13. Ceza Dairesi Esas No: 2019/7038 Karar No: 2019/18426 Karar Tarihi: 16.12.2019
Hırsızlık - konut dokunulmazlığını ihlal - Yargıtay 13. Ceza Dairesi 2019/7038 Esas 2019/18426 Karar Sayılı İlamı
Özet:
Mahkeme, bir kişinin konut dokunulmazlığını ihlal etmek ve hırsızlık suçlarından sanık olarak mahkum edildiğini belirtiyor. Ancak Anayasa Mahkemesi'nin bir kararına atıfta bulunarak, bu tür suçlarda öngörülen hak yoksunluklarının infaz aşamasında gözetilmesi gerektiğini vurguluyor. Hırsızlık suçunun faili olan sanık, çaldığı telefonu iyi niyetli bir üçüncü kişide bulunca, telefonun o kişi tarafından mağdura iadesi sağlandığı için etkin pişmanlık hükümlerinin uygulanması gerektiği belirtiliyor. Maddeler ayrıntılarıyla, TCK'nın 53., 116/1, 119/1-c, 62/1, 168/1 ve 165. maddeleri olarak belirtiliyor.
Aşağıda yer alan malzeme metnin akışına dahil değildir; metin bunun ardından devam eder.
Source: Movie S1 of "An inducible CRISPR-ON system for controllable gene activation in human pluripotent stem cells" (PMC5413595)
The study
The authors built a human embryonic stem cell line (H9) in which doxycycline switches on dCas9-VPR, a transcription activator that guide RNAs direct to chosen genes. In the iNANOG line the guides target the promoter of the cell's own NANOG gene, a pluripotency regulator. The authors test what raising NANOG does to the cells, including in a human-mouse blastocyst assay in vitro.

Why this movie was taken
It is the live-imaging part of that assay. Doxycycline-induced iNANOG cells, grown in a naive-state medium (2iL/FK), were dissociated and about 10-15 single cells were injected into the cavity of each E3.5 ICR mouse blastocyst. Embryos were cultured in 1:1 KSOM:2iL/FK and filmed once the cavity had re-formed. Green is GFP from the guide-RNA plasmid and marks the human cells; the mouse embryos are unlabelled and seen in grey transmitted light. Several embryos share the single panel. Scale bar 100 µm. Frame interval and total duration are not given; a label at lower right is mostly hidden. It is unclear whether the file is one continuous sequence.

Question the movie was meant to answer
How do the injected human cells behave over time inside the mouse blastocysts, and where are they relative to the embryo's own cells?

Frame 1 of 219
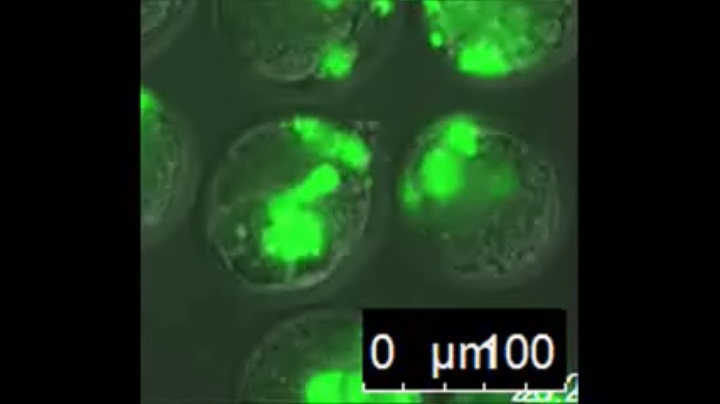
Each mouse blastocyst is a fluid-filled sphere enclosed by trophectoderm, an epithelium sealed by tight junctions that pumps ions inward so that water follows and holds the cavity open. An inner cell mass sits at one pole and normally forms epiblast and primitive endoderm. The guest human cells have been pushed by doxycycline to raise their own NANOG. The assay asks whether they can survive, adhere and mix with the host's cells, since conventional, primed human pluripotent cells quickly die by apoptosis in mouse pre-implantation embryos [PMC6220315]; a mismatch in stage and adhesion may contribute.

The hosts have recovered from injection: the two central embryos have rounded outlines and apparent cavity space. Their GFP-positive human cells are already clustering rather than dispersed. In the left one, a compact mass about 30 µm across continues into a short chain, while a second group lies along the embryo's wall; in the right one, large rounded cells or small clumps sit near the periphery. Cadherin-based adhesion probably holds these groups together. GFP reports the guide-RNA plasmid, not NANOG level or fate, and in this flattened view cells overlying the inner cell mass cannot be told from cells integrated into it.

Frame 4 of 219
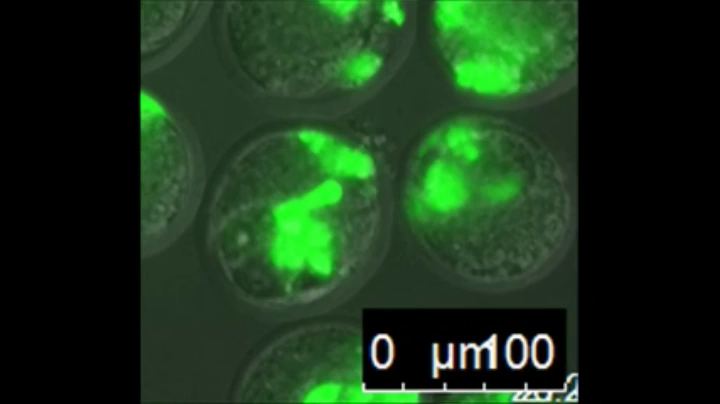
The human cells are remodelling their contacts while staying in groups, with no clear dispersal into host tissue. In the left central embryo, the compact mass becomes lobed and one lobe stands out at its end, while the short chain stays attached and the group along the wall draws into a more continuous band. Cortical actomyosin tension working against cell-cell adhesion could reshape the clusters this way; one cell could also be loosening or dividing, but no division is resolved.

In the right embryo, the upper clump becomes smaller and more irregular, and a faint deeper patch sharpens into an elongated body, perhaps a human cell spreading over host cells. Embryo rotation or a focus change could produce the same appearance, so this is not yet evidence of integration.

The changes arrive together in one step after three nearly identical frames, probably a single acquisition interval, so their speed is unknown. The hosts remain rounded and intact.

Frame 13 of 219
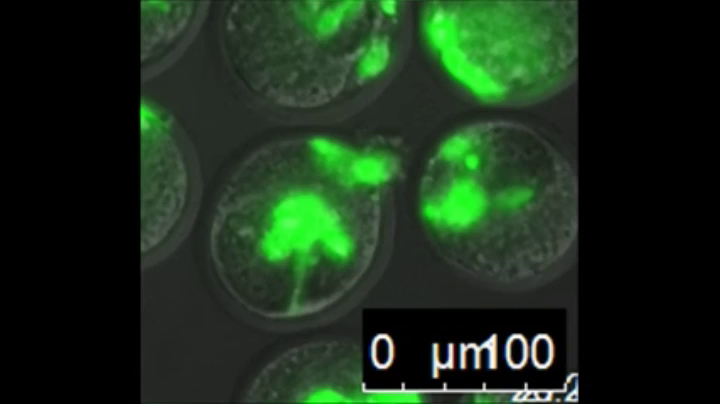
The human cells are pulling into a tighter mass while keeping hold of the host at selected points. In the left central embryo, the arm shortens to a knob, is reduced to a small bead, and is gone from view as the mass becomes a dome with two lobes. The side lobe that had nearly separated again looks continuous with it, so stable dispersal is not shown. Cortical contraction and cadherin adhesion probably drive this compaction.

A GFP-positive strand that bridged a gap of roughly 10 µm at the start now spans about 25 µm from the mass to the opposite wall. Because it already joined the two before the gap opened, it is probably a cell process anchored to trophectoderm and drawn out as the mass pulls back; added protrusion along it cannot be excluded.

The wall group now reaches the embryo's edge beside the debris; cells may be squeezing out through an injection breach, but overlap could mimic this. In the upper-right embryo, human cells form a band along the wall. In the right central embryo, the spindle-shaped body persists and a small round one appears, but sharper focus prevents calling this division or fragmentation.

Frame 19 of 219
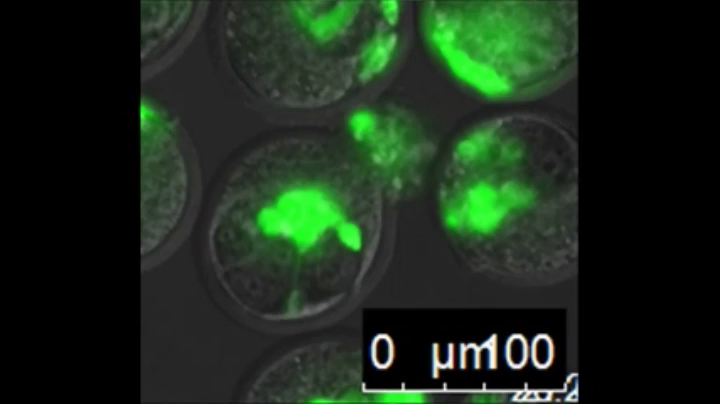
The left central embryo is now pushing material out through its wall, which supports the earlier guess of escape at a breach. In two steps, the wall group breaks into smaller pieces at the edge, then gives way to a granular protrusion roughly 40 µm across, weakly GFP-positive with one bright, rounded human cell on it. What I called debris was probably its leading part. Cavity pressure could be herniating host trophectoderm and human cells through a hole in the zona pellucida, perhaps the injection hole, as in hatching; dying, extruded cells could look similar. The embryo stays rounded, so the cavity has not obviously collapsed. Its right neighbour shifts away, perhaps pushed.

Inside, the main human mass rounds up while its side lobe becomes a distinct body on a narrow neck. The strand thins near the mass but keeps a thicker foot at the wall, as expected of an anchored process under tension. In the right embryo, the spindle-shaped body now abuts the main clump, suggesting gathering, though rotation could also explain it.

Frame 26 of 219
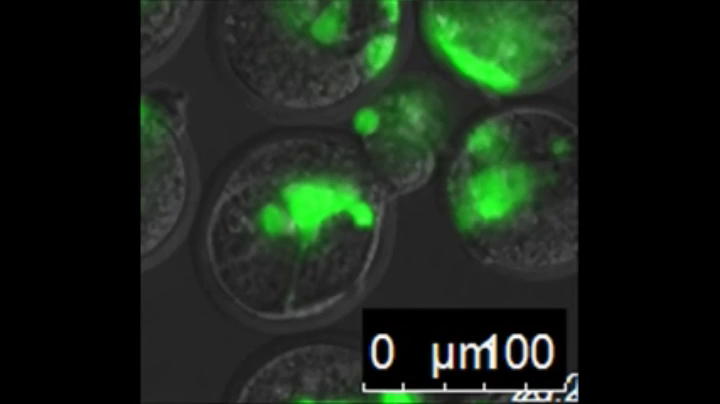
The left central embryo now appears to be herniating living epithelium through its zona pellucida, which favours hatching over simple extrusion of dying cells. A smooth-edged dome emerges between a narrow neck and the granular, GFP-positive tip. It looks filled with cells rather than clear fluid, so cavity pressure is probably pushing trophectoderm, and perhaps inner cell mass, through a hole. That hole may be the injection site, but uninjected mouse blastocysts often hatch through a narrow neck too, commonly beside the inner cell mass [PMC5383253]. The body of the embryo stays round, so the epithelium has probably kept enough of a seal to hold pressure. At the tip, a human patch is bright midway and then hazy, while the round human cell on its flank is hidden and then clear again; alternating focus explains this best. The far-left embryo also shows a small new bump at its edge, perhaps another breach.

Inside, the human mass arches toward the wall beside the neck. Its side lobe broadens its link to the mass and reaches the wall, while a dimmer lobe on the other side looks nearly separate. The strand still joins mass and wall although its foot thins, suggesting weakening anchorage, though focus also shifted. In the right embryo, the human cells look more rounded and gathered, without clear spread into host tissue.

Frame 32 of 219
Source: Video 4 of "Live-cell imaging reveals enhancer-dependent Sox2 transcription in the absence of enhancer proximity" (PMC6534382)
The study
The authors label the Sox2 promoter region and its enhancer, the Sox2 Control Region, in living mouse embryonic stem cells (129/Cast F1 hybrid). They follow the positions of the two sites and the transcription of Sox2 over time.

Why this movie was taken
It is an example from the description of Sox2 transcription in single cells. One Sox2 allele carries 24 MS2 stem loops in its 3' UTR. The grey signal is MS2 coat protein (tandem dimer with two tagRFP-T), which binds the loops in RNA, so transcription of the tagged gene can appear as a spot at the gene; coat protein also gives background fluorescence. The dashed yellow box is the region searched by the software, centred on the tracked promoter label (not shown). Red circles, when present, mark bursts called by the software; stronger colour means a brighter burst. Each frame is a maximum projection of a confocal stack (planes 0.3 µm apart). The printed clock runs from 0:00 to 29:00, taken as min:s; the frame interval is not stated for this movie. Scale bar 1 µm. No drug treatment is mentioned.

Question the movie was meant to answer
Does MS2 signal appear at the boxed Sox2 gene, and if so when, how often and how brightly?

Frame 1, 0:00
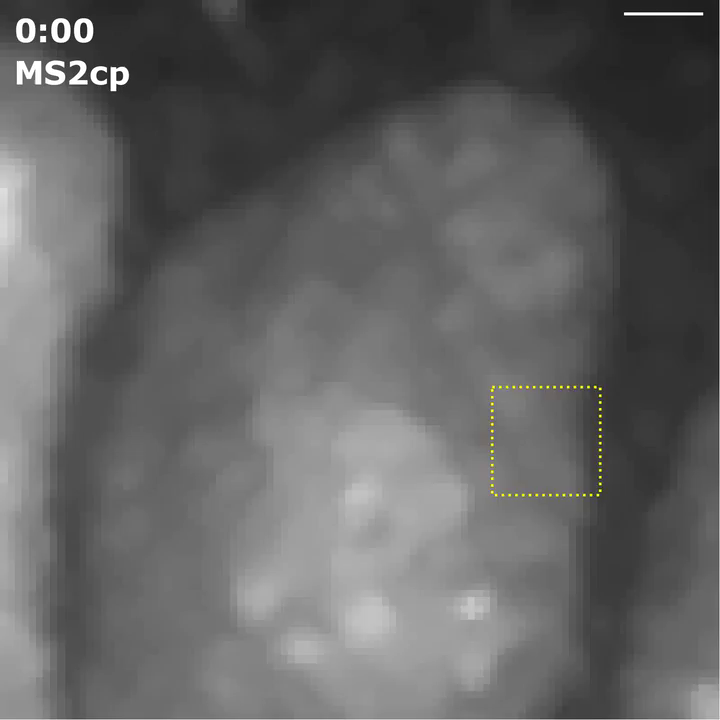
Sox2 encodes a transcription factor that mouse embryonic stem cells need to stay pluripotent, and in these cells its expression depends largely on the Sox2 Control Region, an enhancer roughly 100 kb away. Polymerases copying the tagged allele make RNA whose MS2 loops are bound by coat protein. Because the loops lie in the 3' UTR, a spot should appear only once polymerases near the end of this short gene, and it should fade as transcripts are released. In other work, many mammalian genes fire in bursts separated by long silences, so the experiment asks how often this single allele does so.

At 0:00 the tagged Sox2 allele shows no detectable transcription: the boxed region, near the nuclear edge in projection, holds only diffuse coat protein, with no distinct spot and no called burst. Weak or just-started transcription could still be hidden in that background.

The nucleus itself holds plenty of coat protein, so lack of reporter probably does not explain the silence. The protein is concentrated in a large central-to-lower domain with several bright foci, perhaps nucleolar accumulation or aggregates. These foci lie well away from the tracked promoter, so they are not evidence of Sox2 transcription. Neighbouring cells differ in coat-protein level.

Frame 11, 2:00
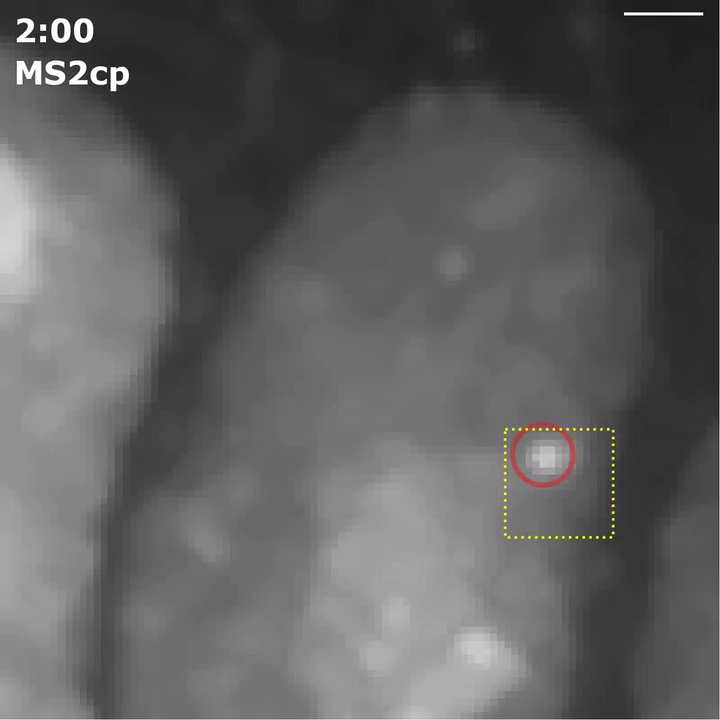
The tagged Sox2 allele has switched from undetectable to active transcription. Coat protein now forms a compact, bright spot beside the tracked promoter, and the software calls a burst. The allele stayed silent through the first minute, then a faint, uncalled focus appeared just before the clock reached 2:00. It brightened sharply by the next time point and has persisted since. This fast rise suggests several polymerases reached the MS2 loops close together, though one frame cannot count transcripts, and slow release of finished RNA could also prolong the spot. Initiation must have come somewhat earlier, because the loops lie at the gene's end.

The spot sits roughly 0.3–0.4 µm from the box centre in projection, farther than when first called. That could reflect chromatin motion, tracking error or RNA beginning to leave the gene.

The foci in the bright central domain rearranged or faded independently, and a weak focus elsewhere in the nucleus is not linked to Sox2. What the enhancer did cannot be seen here.

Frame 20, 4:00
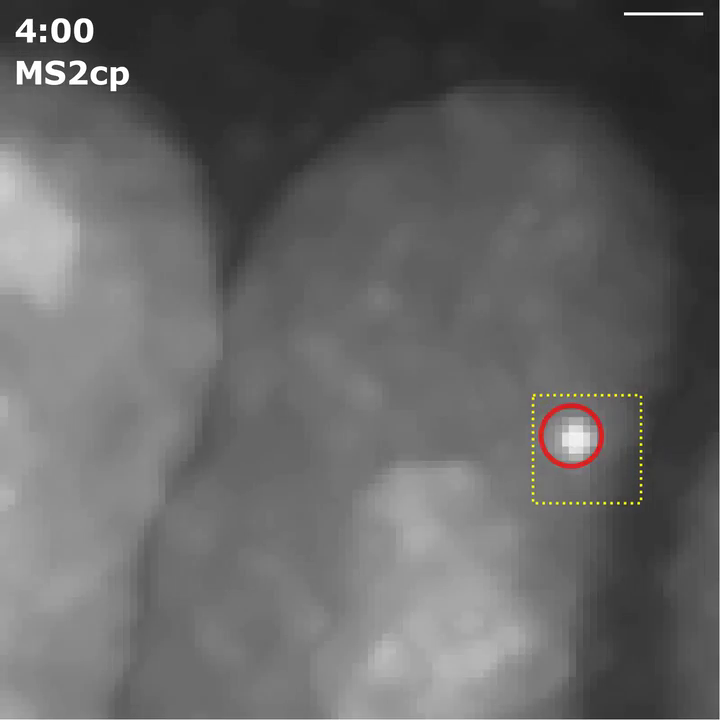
The tagged Sox2 allele settles into steady output for about two minutes and then steps up sharply. The coat-protein spot keeps nearly the same brightness from its first call at 2:00 into the 4:00 minute, varying by only a few per cent, and then gains about half again between two successive time points to reach its brightest yet. The software calls a burst at every time point; these come two per clock minute, so probably about 30 s apart.

Because finished RNA keeps leaving, a level spot probably means that new polymerases reached the MS2 loops about as fast as transcripts were released. The jump would then be an extra, closely spaced group of polymerases arriving before the earlier RNA had gone. That makes this a sustained active period with renewed initiation rather than one pulse slowly decaying. The surrounding nucleus does not brighten in step, so a general imaging change is unlikely.

The spot's distance from the tracked promoter varies between about 0.15 and 0.4 µm while it is bright and is about 0.2 µm now. It does not move steadily away, which weakens the earlier suggestion that RNA was leaving the gene and favours local chromatin motion or tracking error.

The nucleus has shifted and rounded against its neighbour, and its bright central domain has reshaped; neither change has an evident link to the spot's brightness.

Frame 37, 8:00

Mahalli mahkemece verilen hükümler temyiz edilmekle dosya incelenerek, gereği düşünüldü: 5237 sayılı TCK"nın 53. maddesinin bazı bölümlerinin iptaline ilişkin Anayasa Mahkemesi"nin 24/11/2015 tarihinde yürürlüğe giren 08/10/2015 gün ve 2014/140 esas, 2015/85 sayılı kararı da nazara alınarak bu maddede öngörülen hak yoksunluklarının uygulanmasının infaz aşamasında gözetilmesi mümkün görülmüştür. Sanık hakkında konut dokunulmazlığını ihlal etme suçundan hüküm tesisinde, TCK"nın 116/1, 119/1-c ve 62/1. maddeleri gereğince sonuç cezanın 2 yıl 6 ay hapis cezası yerine 1 yıl 18 ay olarak belirlenmesi aleyhe temyiz olmadığından bozma sebebi yapılmamıştır. Sanığın çaldığı telefonu sattığı kişiyi göstererek suça konu telefonun iyi niyetli üçüncü kişide bulunarak müştekiye iadesinin sağlandığı anlaşılmakla dairemizce de benimsenen ve Y.C.G.K."nın 26.03.2013 günlü, 2012/6-1232 esas ve 2013/106 karar sayılı içtihadında belirtildiği üzere, çalınan malın 3. kişiye satılması halinde; 5237 sayılı TCK’nın 168. maddesinin uygulanabilmesi için hırsızlık suçunun failinin, sattığı yeri veya kişiyi söyleyerek çalınan malın, hırsızlık suçunun mağduruna iadesini sağlamasının tek başına yeterli olmadığı, failin bizzat pişmanlık göstererek, satın alan iyiniyetli ise; sattığı yeri veya kişiyi söyleyerek çalınan malın hırsızlık suçunun mağduruna iadesini sağlamasının yanında aynen geri verme veya tazmin suretiyle satın alanın zararını da gidermesi, kötü niyetliyse; satın alandan elde ettiği para veya sağladığı menfaati, kazanç müsaderesine konu edilmek üzere soruşturma makamlarına teslim etmesi gerekir. Somut olayda, satın alan hakkında TCK"nın 165. maddesinden işlem dahi yapılmadığına göre, iyiniyetli olarak kabul edilmesi gereken satın alana ödediği paranın da iade edilirse sanığın telefonu sattığı kişiyi söyleyerek iade sağlandığında etkin pişmanlık hükümleri uygulanabileceği için TCK"nın 168/1. maddesinin uygulanma koşulları bulunmadığı hâlde sanık hakkında etkin pişmanlık hükümlerinin uygulanması aleyhe temyiz olmadığından bozma nedeni yapılmamıştır. Dosya ve duruşma tutanakları içeriğine, toplanıp karar yerinde incelenerek tartışılan hukuken geçerli ve elverişli kanıtlara, gerekçeye ve hakimin takdirine göre; sanığın temyiz itirazı yerinde görülmemiş olduğundan reddiyle usul ve kanuna uygun bulunan hükümlerin tebliğnameye uygun olarak ONANMASINA, 16/12/2019 gününde oy birliğiyle karar verildi.